-- Saved entries --
________________________________________

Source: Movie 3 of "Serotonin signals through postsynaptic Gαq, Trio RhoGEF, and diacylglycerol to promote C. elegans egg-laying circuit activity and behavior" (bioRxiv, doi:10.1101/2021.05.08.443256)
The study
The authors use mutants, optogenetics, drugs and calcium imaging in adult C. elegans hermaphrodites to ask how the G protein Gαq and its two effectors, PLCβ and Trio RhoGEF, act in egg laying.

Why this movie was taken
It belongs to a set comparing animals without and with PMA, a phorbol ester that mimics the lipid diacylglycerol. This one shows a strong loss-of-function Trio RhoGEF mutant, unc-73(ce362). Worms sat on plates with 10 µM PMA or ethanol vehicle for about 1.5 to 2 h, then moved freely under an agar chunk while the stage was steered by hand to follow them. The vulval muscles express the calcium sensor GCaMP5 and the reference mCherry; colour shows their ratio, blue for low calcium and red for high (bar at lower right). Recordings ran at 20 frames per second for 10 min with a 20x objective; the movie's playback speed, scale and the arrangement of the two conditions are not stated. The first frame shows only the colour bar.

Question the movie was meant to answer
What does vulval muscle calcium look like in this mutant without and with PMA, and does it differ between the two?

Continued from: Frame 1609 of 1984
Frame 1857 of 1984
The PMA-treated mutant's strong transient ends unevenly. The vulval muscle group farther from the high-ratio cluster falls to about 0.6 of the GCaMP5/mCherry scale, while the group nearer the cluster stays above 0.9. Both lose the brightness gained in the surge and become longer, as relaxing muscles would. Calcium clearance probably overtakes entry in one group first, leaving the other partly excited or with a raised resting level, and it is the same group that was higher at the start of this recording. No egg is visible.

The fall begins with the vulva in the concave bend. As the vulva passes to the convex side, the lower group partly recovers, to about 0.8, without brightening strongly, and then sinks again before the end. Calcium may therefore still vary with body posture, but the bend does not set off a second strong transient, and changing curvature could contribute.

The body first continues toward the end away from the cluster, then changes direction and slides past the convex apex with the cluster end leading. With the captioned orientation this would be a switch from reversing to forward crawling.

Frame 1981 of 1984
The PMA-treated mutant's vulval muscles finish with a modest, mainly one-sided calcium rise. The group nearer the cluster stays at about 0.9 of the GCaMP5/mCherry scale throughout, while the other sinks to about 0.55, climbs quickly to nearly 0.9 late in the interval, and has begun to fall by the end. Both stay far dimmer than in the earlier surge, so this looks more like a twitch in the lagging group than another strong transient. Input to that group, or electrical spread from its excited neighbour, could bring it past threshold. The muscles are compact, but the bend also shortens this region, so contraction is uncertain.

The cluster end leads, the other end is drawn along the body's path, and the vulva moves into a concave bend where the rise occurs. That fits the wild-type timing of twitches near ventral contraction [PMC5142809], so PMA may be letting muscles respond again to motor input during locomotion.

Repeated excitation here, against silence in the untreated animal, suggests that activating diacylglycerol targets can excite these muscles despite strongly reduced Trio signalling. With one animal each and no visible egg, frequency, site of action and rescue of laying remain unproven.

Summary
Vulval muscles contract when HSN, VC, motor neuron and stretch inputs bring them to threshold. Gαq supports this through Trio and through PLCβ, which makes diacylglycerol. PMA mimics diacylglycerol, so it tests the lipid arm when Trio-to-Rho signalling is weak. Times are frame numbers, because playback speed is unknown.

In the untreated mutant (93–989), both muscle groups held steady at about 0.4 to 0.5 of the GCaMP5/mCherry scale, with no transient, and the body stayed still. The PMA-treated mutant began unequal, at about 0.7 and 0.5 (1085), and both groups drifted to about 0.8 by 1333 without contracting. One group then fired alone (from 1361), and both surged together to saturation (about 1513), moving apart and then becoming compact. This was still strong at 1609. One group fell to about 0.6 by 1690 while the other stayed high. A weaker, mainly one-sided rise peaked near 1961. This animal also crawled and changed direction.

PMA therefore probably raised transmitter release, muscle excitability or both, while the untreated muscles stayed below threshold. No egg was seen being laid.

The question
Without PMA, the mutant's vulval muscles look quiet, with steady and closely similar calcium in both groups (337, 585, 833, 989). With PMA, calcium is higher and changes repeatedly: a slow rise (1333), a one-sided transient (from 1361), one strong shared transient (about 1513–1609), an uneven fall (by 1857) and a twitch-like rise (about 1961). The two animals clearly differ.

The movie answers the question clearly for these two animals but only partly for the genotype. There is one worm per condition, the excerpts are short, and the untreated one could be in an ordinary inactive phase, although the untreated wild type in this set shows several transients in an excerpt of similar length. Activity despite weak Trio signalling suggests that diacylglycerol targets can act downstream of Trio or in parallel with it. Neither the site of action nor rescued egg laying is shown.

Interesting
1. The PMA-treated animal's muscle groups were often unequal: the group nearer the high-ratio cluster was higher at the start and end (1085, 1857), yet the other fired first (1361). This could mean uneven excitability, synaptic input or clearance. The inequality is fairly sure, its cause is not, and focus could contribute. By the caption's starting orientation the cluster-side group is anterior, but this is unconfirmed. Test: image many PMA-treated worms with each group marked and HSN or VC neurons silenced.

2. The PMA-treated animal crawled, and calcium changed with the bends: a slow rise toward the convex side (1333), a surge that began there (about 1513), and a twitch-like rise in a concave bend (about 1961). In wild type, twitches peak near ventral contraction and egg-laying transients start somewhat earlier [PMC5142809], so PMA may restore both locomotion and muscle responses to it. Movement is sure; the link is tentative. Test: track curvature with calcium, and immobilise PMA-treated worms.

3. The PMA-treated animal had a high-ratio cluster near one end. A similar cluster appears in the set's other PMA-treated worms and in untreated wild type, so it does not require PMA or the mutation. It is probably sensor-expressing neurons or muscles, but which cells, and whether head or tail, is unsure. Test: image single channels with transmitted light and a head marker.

________________________________________

-- WHAT THIS TASK INVOLVES --
Scan the entries above and show each line that contains the word "elegans".

-- EXERCISE ANSWER --
Source: Movie 3 of "Serotonin signals through postsynaptic Gαq, Trio RhoGEF, and diacylglycerol to promote C. elegans egg-laying circuit activity and behavior" (bioRxiv, doi:10.1101/2021.05.08.443256)
The authors use mutants, optogenetics, drugs and calcium imaging in adult C. elegans hermaphrodites to ask how the G protein Gαq and its two effectors, PLCβ and Trio RhoGEF, act in egg laying.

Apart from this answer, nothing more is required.